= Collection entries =

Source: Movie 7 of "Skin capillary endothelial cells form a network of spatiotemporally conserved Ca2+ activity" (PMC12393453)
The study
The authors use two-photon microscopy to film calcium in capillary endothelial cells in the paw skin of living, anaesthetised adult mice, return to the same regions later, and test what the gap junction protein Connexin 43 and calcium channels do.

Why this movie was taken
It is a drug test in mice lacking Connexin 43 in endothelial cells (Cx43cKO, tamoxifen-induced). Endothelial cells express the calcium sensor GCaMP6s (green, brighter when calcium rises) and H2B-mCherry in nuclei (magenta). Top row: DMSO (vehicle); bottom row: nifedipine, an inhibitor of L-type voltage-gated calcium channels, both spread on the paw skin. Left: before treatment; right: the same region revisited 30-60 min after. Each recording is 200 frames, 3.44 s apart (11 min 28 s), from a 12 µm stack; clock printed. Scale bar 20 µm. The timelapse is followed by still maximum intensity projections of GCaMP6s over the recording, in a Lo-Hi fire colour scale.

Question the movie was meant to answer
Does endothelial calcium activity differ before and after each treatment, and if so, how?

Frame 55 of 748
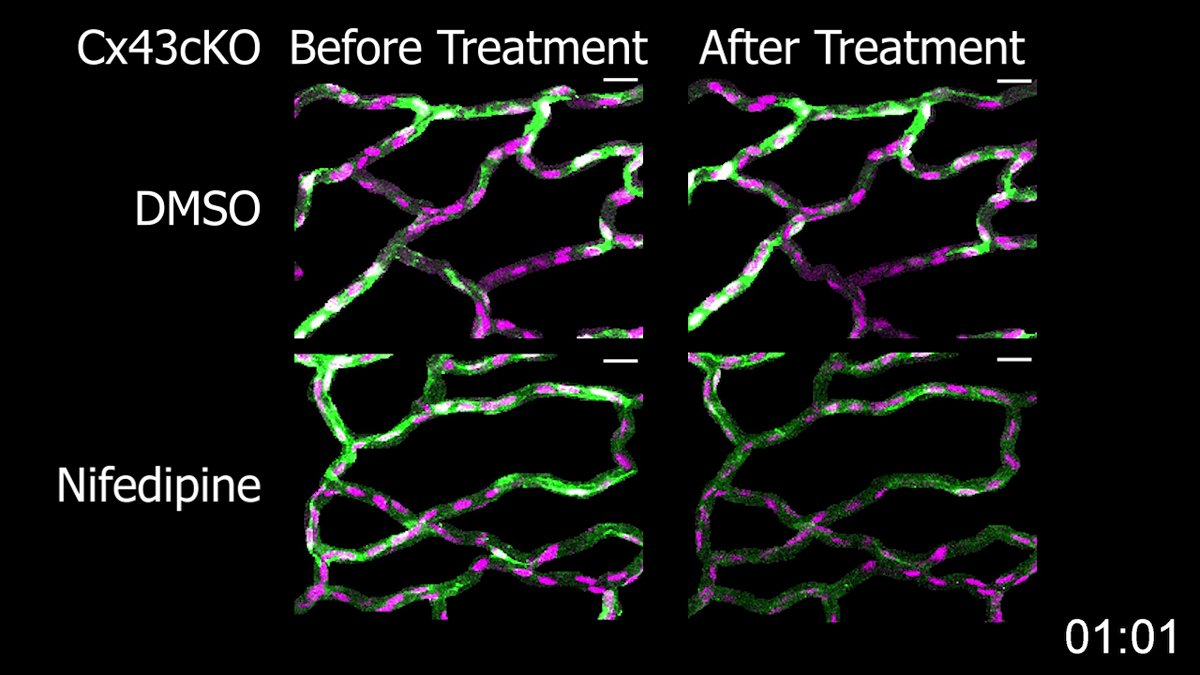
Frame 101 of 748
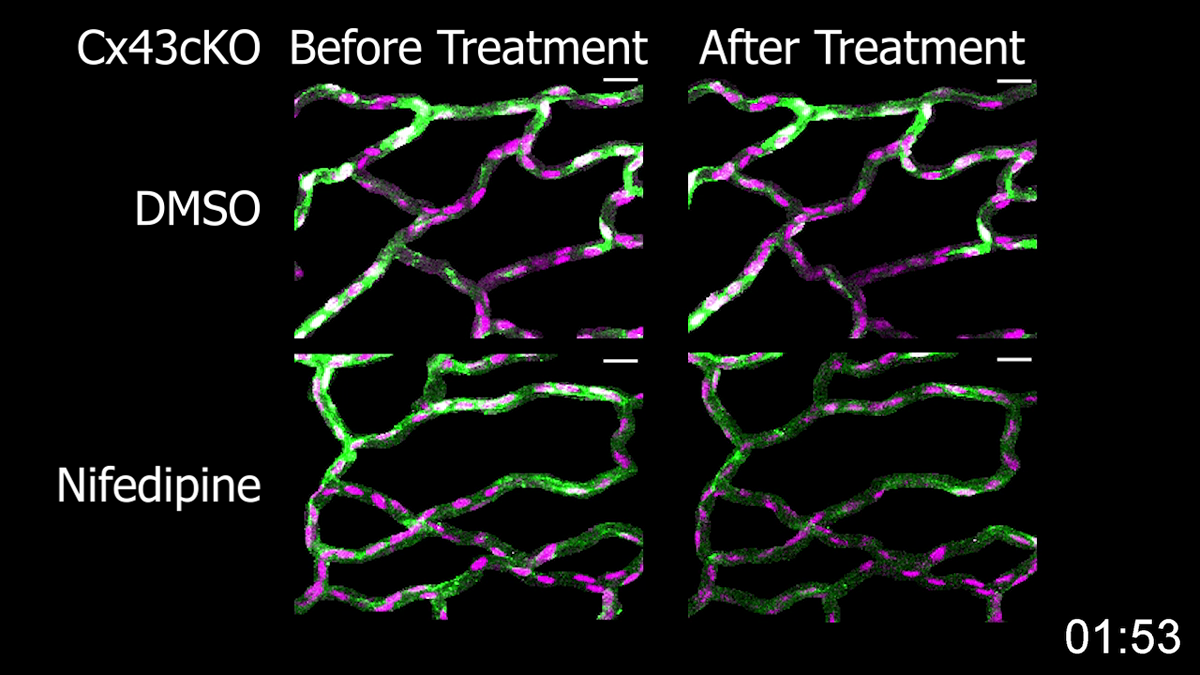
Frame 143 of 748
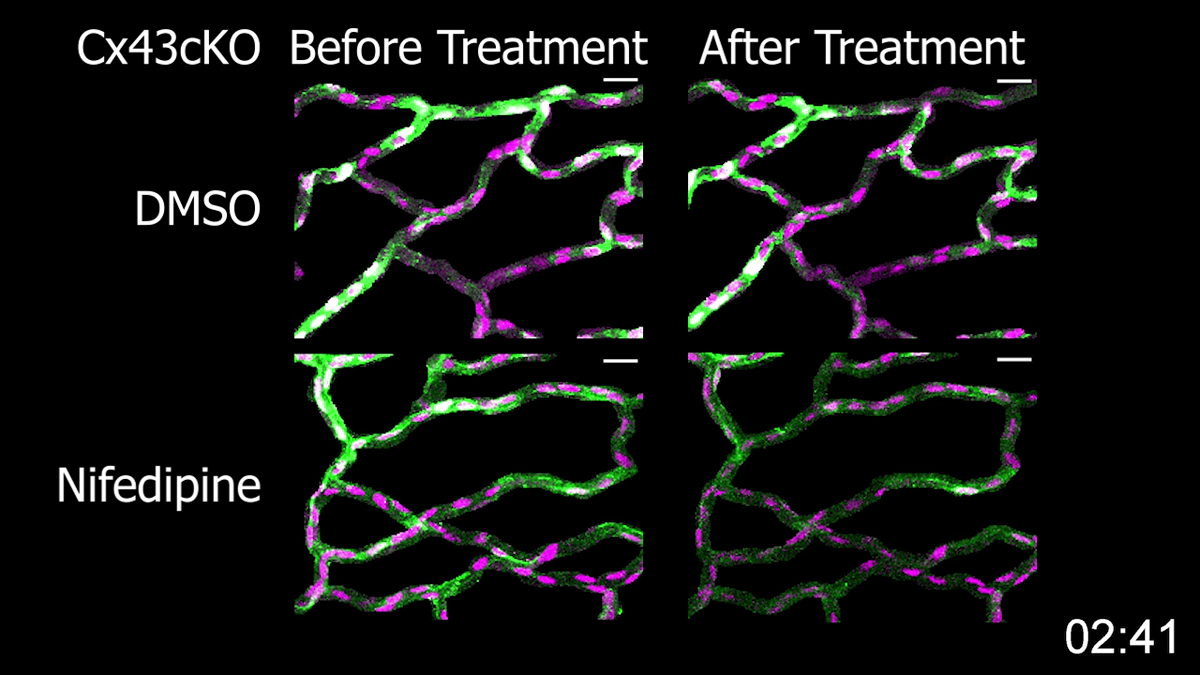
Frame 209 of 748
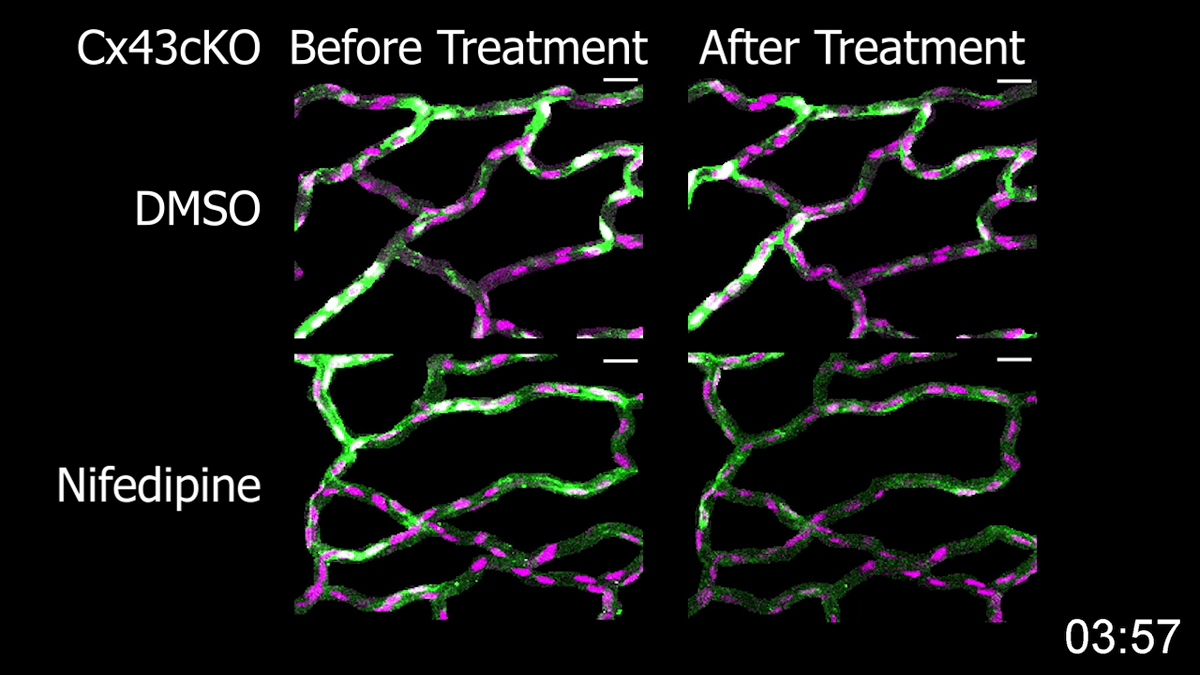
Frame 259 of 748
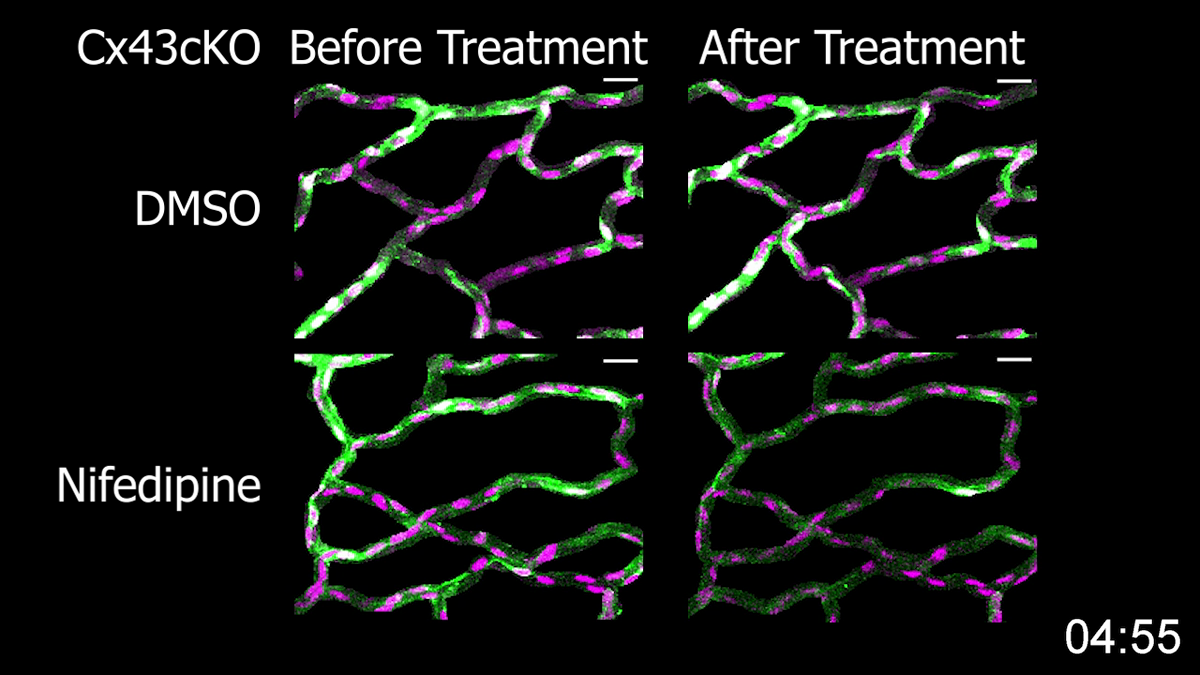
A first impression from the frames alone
A site shifts from isolated spikes to a long plateau within one recording. Seen: this stretch is bright around 00:06-00:20, 01:53, 02:45, 04:14, 04:55, 07:03 and 07:47, with dim periods between. From about 09:00-09:13 the capillary becomes very bright and stays largely high to 11:21. Inference: spiking and sustained elevation may be interchangeable states of the same endothelium, with entry gradually outpacing clearance, rather than two fixed cell types. Caveats: more than one cell may overlap here, and nuclei nearby look sharper later, so the vessel may have moved within the imaged stack.

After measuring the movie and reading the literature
One capillary cell goes from spiking to plateau
In a skin capillary of a mouse lacking Connexin 43, one endothelial calcium domain that had fired brief spikes for about eight minutes jumped to a raised state lasting more than two and a half minutes; the vessel was also drifting into focus, which explains its slow brightening but not this jump.

Tests that could not be run come first: separate z planes, unclipped data and longer recordings are not available, so overlap of two cells in the later plateau, and any mechanism, stay open. One test came out against a wider claim: the search run backwards in time finds nearly as many cases (5 of 886 nuclei) as forwards (8 of 886).

The question is whether one place changed from brief calcium spikes to a long elevation, or merely came into focus. Both happened. The nuclei start blurred and sharpen: mCherry, which should not follow calcium, doubles or triples, mostly in six minutes, while upper-right nuclei fade. Raw GCaMP follows it at r=0.82, so the slow brightening is not evidence of calcium.

The plateau is different. Divided by mCherry in the same nucleus, GCaMP shows bouts of 3-34 s until 7:47, a low period, then a step from 0.34 to 0.85 at 8:46, while mCherry changes 5%. It stays up, with dips, for at least 161 s. The spiking pixels are the ones that stay high, and the first segment has the spike's footprint (r=0.95); later a flanking strip joins, so the brightest period is not purely one source. Neighbours rise 27 s later. Clipping flattens the top.

How common is it? By eye, two clean forward domains in 886 nuclei: this one, and an untreated control cell in Movie 3 that spikes, stays high for about 137 s and returns to spiking while its mCherry falls. Another control nucleus shows plateau first, spikes after. So neither DMSO, Cx43 loss nor focus gain is required. Frequency by genotype cannot be judged from example movies, and ordinary variation in bout length remains a fair rival.

Interchangeable states fit these cells. Entry gradually outpacing clearance does not: onset is abrupt and normalised troughs move oppositely in twin nuclei.

The paper reports persistent cells and changes of class between sessions, and its control rasters already mix long and short events within one recording. What remains new is a depth-checked trace of a sharp change. Oscillatory-to-sustained conversion is known in cultured cells.

The practical point may matter more. Figure 3G shows this capillary dim before DMSO and white after, but it was out of focus before. Persistence was scored above a fixed brightness, with only translational correction described. Normalising to mCherry would show how much of any gain or loss is depth.

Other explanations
1. Focus drift makes the plateau. For: mCherry doubles to triples, green-red r=0.82. Against: drift has levelled off before the step; mCherry +5% across it. About 5% as sole cause; very likely the cause of most earlier raw brightening. 
2. A second, overlapping cell supplies the plateau. For: flanking strip brightens only then; footprint correlation falls to 0.81-0.84; two nuclei lie side by side. Against: spiking pixels stay high throughout; first segment matches at 0.95. About 12% as main cause; very likely an addition. 
3. Spikes fused by 3.44 s sampling and clipping. For: 40% of pixels clip, dips are visible. Against: no return to baseline for about 2 min. Not excluded; it would rename the state, not remove the change. 
4. Ordinary variation of bout length in bursty cells, no separate 'state'. For: forward and reversed searches give similar counts (17 v 14; 8 v 5 of 886), and the paper's own control rasters mix long and short events. Against: 161 s after ten bouts of at most 34 s. About even with a true state change; not separable with one long bout per cell. 
5. DMSO or handling. For: 5 of 62 strict hits are in this recording. Against: a control untreated cell does it. Untestable with one DMSO region.

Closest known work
Nearest: PMC12393453 (opened) and PNAS version PMC13320711 (opened by search). Same cells, sensor, persistent and transient events, class changes between sessions, and mixed-duration rasters (S2A). Left as new: an mCherry-checked trace of a sharp spike-to-plateau change within one recording, and the depth confound at this site. 
PMC4580325 (opened): HeLa/HEK293; density, or H1-receptor overexpression with dose, converts oscillatory to sustained calcium. Same kind of switch, but agonist-driven, between cultures. 
PMC4720519 (opened): zebrafish endothelial oscillations gained and lost in vivo; 'sustained' there means continuing oscillation. 
Abstract only: PMC4873241, PMC4836367. That stronger agonist drive turns oscillation into plateau is established knowledge.

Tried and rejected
Raw green of the whole stretch: follows mCherry. Loose >=60 s search: many hits from bursty cells and controls, and duplicate removal over-counted time points in 598-file movies; replaced by fixed-interval searches on raw GCaMP and on the mCherry ratio with a time-reversed comparison. That comparison went against any general progression from spikes to plateau; before the strict criteria the ratio search gave 39 forward and 23 reversed, inflated by falling mCherry in drifting or bleaching panels. Most strict hits look like bursts by eye. 'Gradual overload' by trough trend: opposite signs in twin nuclei. First script ran out of memory.

= Task brief =
Copy each line above precisely, dropping the pictures.

= Response to this task =
Source: Movie 7 of "Skin capillary endothelial cells form a network of spatiotemporally conserved Ca2+ activity" (PMC12393453)
The study
The authors use two-photon microscopy to film calcium in capillary endothelial cells in the paw skin of living, anaesthetised adult mice, return to the same regions later, and test what the gap junction protein Connexin 43 and calcium channels do.

Why this movie was taken
It is a drug test in mice lacking Connexin 43 in endothelial cells (Cx43cKO, tamoxifen-induced). Endothelial cells express the calcium sensor GCaMP6s (green, brighter when calcium rises) and H2B-mCherry in nuclei (magenta). Top row: DMSO (vehicle); bottom row: nifedipine, an inhibitor of L-type voltage-gated calcium channels, both spread on the paw skin. Left: before treatment; right: the same region revisited 30-60 min after. Each recording is 200 frames, 3.44 s apart (11 min 28 s), from a 12 µm stack; clock printed. Scale bar 20 µm. The timelapse is followed by still maximum intensity projections of GCaMP6s over the recording, in a Lo-Hi fire colour scale.

Question the movie was meant to answer
Does endothelial calcium activity differ before and after each treatment, and if so, how?

Frame 55 of 748
Frame 101 of 748
Frame 143 of 748
Frame 209 of 748
Frame 259 of 748
A first impression from the frames alone
A site shifts from isolated spikes to a long plateau within one recording. Seen: this stretch is bright around 00:06-00:20, 01:53, 02:45, 04:14, 04:55, 07:03 and 07:47, with dim periods between. From about 09:00-09:13 the capillary becomes very bright and stays largely high to 11:21. Inference: spiking and sustained elevation may be interchangeable states of the same endothelium, with entry gradually outpacing clearance, rather than two fixed cell types. Caveats: more than one cell may overlap here, and nuclei nearby look sharper later, so the vessel may have moved within the imaged stack.

After measuring the movie and reading the literature
One capillary cell goes from spiking to plateau
In a skin capillary of a mouse lacking Connexin 43, one endothelial calcium domain that had fired brief spikes for about eight minutes jumped to a raised state lasting more than two and a half minutes; the vessel was also drifting into focus, which explains its slow brightening but not this jump.

Tests that could not be run come first: separate z planes, unclipped data and longer recordings are not available, so overlap of two cells in the later plateau, and any mechanism, stay open. One test came out against a wider claim: the search run backwards in time finds nearly as many cases (5 of 886 nuclei) as forwards (8 of 886).

The question is whether one place changed from brief calcium spikes to a long elevation, or merely came into focus. Both happened. The nuclei start blurred and sharpen: mCherry, which should not follow calcium, doubles or triples, mostly in six minutes, while upper-right nuclei fade. Raw GCaMP follows it at r=0.82, so the slow brightening is not evidence of calcium.

The plateau is different. Divided by mCherry in the same nucleus, GCaMP shows bouts of 3-34 s until 7:47, a low period, then a step from 0.34 to 0.85 at 8:46, while mCherry changes 5%. It stays up, with dips, for at least 161 s. The spiking pixels are the ones that stay high, and the first segment has the spike's footprint (r=0.95); later a flanking strip joins, so the brightest period is not purely one source. Neighbours rise 27 s later. Clipping flattens the top.

How common is it? By eye, two clean forward domains in 886 nuclei: this one, and an untreated control cell in Movie 3 that spikes, stays high for about 137 s and returns to spiking while its mCherry falls. Another control nucleus shows plateau first, spikes after. So neither DMSO, Cx43 loss nor focus gain is required. Frequency by genotype cannot be judged from example movies, and ordinary variation in bout length remains a fair rival.

Interchangeable states fit these cells. Entry gradually outpacing clearance does not: onset is abrupt and normalised troughs move oppositely in twin nuclei.

The paper reports persistent cells and changes of class between sessions, and its control rasters already mix long and short events within one recording. What remains new is a depth-checked trace of a sharp change. Oscillatory-to-sustained conversion is known in cultured cells.

The practical point may matter more. Figure 3G shows this capillary dim before DMSO and white after, but it was out of focus before. Persistence was scored above a fixed brightness, with only translational correction described. Normalising to mCherry would show how much of any gain or loss is depth.

Other explanations
1. Focus drift makes the plateau. For: mCherry doubles to triples, green-red r=0.82. Against: drift has levelled off before the step; mCherry +5% across it. About 5% as sole cause; very likely the cause of most earlier raw brightening. 
2. A second, overlapping cell supplies the plateau. For: flanking strip brightens only then; footprint correlation falls to 0.81-0.84; two nuclei lie side by side. Against: spiking pixels stay high throughout; first segment matches at 0.95. About 12% as main cause; very likely an addition. 
3. Spikes fused by 3.44 s sampling and clipping. For: 40% of pixels clip, dips are visible. Against: no return to baseline for about 2 min. Not excluded; it would rename the state, not remove the change. 
4. Ordinary variation of bout length in bursty cells, no separate 'state'. For: forward and reversed searches give similar counts (17 v 14; 8 v 5 of 886), and the paper's own control rasters mix long and short events. Against: 161 s after ten bouts of at most 34 s. About even with a true state change; not separable with one long bout per cell. 
5. DMSO or handling. For: 5 of 62 strict hits are in this recording. Against: a control untreated cell does it. Untestable with one DMSO region.

Closest known work
Nearest: PMC12393453 (opened) and PNAS version PMC13320711 (opened by search). Same cells, sensor, persistent and transient events, class changes between sessions, and mixed-duration rasters (S2A). Left as new: an mCherry-checked trace of a sharp spike-to-plateau change within one recording, and the depth confound at this site. 
PMC4580325 (opened): HeLa/HEK293; density, or H1-receptor overexpression with dose, converts oscillatory to sustained calcium. Same kind of switch, but agonist-driven, between cultures. 
PMC4720519 (opened): zebrafish endothelial oscillations gained and lost in vivo; 'sustained' there means continuing oscillation. 
Abstract only: PMC4873241, PMC4836367. That stronger agonist drive turns oscillation into plateau is established knowledge.

Tried and rejected
Raw green of the whole stretch: follows mCherry. Loose >=60 s search: many hits from bursty cells and controls, and duplicate removal over-counted time points in 598-file movies; replaced by fixed-interval searches on raw GCaMP and on the mCherry ratio with a time-reversed comparison. That comparison went against any general progression from spikes to plateau; before the strict criteria the ratio search gave 39 forward and 23 reversed, inflated by falling mCherry in drifting or bleaching panels. Most strict hits look like bursts by eye. 'Gradual overload' by trough trend: opposite signs in twin nuclei. First script ran out of memory.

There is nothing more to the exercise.